The two stories are so dissimilar and yet both spring from the extraordinary pressures put on young men when they respond to the call to arms. They can have no idea what they are in for, no concept of what being called on to kill does to the human mind and identity. In the First World War the numbers involved still leave us gasping at the scale of the slaughter. Just to evince the horror once more, 630,000 British and French troops died or were maimed at the Battle of the Somme.

Memoirs, poems, novels, and histories have immortalised these terrible events as among the worst the human race can have inflicted on itself. Robert Graves, Siegfried Sassoon and Wilfrid Owen leave us in no doubt as to the sheer relentless pointlessness of it all. Yet, Sassoon, having risked court martial be issuing his polemic against the war - A Soldier's Declaration - nonetheless went back to the front drawn by his sense of overwhelming loyalty to the men who served under him. War does strange things to men.

It also breaks them. There is no doubt that a great many of the young men currently receiving their official pardons were suffering from shell shock. Television has shown us ancient footage of such suffering, the hospitalised individuals unable to control violent shaking that convulses the entire body.
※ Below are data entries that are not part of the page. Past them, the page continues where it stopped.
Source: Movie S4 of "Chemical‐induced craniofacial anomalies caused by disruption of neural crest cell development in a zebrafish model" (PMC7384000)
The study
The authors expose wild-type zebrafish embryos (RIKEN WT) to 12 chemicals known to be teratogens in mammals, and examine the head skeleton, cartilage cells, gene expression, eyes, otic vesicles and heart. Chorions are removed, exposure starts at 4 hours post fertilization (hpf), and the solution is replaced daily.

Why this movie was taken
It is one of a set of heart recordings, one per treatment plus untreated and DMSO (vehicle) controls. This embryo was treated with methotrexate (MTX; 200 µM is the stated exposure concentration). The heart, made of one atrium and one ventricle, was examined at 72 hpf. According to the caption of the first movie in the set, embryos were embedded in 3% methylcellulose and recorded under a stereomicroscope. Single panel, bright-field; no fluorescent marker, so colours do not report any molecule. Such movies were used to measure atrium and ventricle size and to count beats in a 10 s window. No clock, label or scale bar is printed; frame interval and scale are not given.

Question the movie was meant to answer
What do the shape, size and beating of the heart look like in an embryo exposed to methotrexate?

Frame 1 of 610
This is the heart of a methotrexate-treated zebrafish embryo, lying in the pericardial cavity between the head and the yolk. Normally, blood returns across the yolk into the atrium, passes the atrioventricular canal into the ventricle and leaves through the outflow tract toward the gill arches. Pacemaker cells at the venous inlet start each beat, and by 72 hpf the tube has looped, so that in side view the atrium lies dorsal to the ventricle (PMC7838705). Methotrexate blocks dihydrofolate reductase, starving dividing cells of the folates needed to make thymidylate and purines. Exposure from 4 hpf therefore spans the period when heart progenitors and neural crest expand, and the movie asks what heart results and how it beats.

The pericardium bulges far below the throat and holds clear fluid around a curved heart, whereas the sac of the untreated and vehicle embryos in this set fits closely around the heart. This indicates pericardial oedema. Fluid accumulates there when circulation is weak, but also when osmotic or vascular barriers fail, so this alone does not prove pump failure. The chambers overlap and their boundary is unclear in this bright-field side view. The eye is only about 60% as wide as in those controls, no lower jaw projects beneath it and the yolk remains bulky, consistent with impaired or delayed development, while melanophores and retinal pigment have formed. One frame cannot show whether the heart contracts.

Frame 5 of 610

Today such conditions are recognised early and post-traumatic stress disorder has its place in medical diagnosis.

Private Harry Farr, whose family campaign has persisted in keeping the issue alive, was suffered terribly. Between 1915 and 1916 he reported sick "with nerves" four times. In May 1915, after the Battle of Neuve Chapelle, he stayed in hospital five months, he shook so violently the nurse had to write his letters home.

He was back in the line by October, but the following April he was sick again and spent two weeks at a dressing station. Three months later and again the same symptoms.

By September he reached the end of endurance, again trembling uncontrollably. He found no sympathy from his sergeant major, whose response was "I give fuck all for my life, and I give fuck all for yours; and I'll get you fucking well shot." His court martial was on 17 October 1916. He was shot the next day. He refused a blindfold. It was over at last.

But wars draw men to them. It drew the young 15-year-old German boy, Günter Grass, who volunteered for the submarine service and was turned down as too young. Two years later and he was conscripted, reported for duty and assigned to the 10th SS Panzer Division. Surrounded by Nazi propaganda he saw this as an elite corps in which he was proud to serve. Wounded and taken prisoner by the American forces, it was, he claims, only in the prisoner of war camp that he first began to discover the truth about the Nazi regime.

Since then, throughout his writing career he has urged his German readers to confront the truth of their past and face up to its consequences. Yet something within his heart kept his own story secret.

Not surprisingly many who have admired his integrity and probity for so long, now feel betrayed that he accepted their admiration without demur. Had he had the courage to tell his own truth in earlier years he would not now be the subject of such vilification. Wars carry their strange consequences down the years.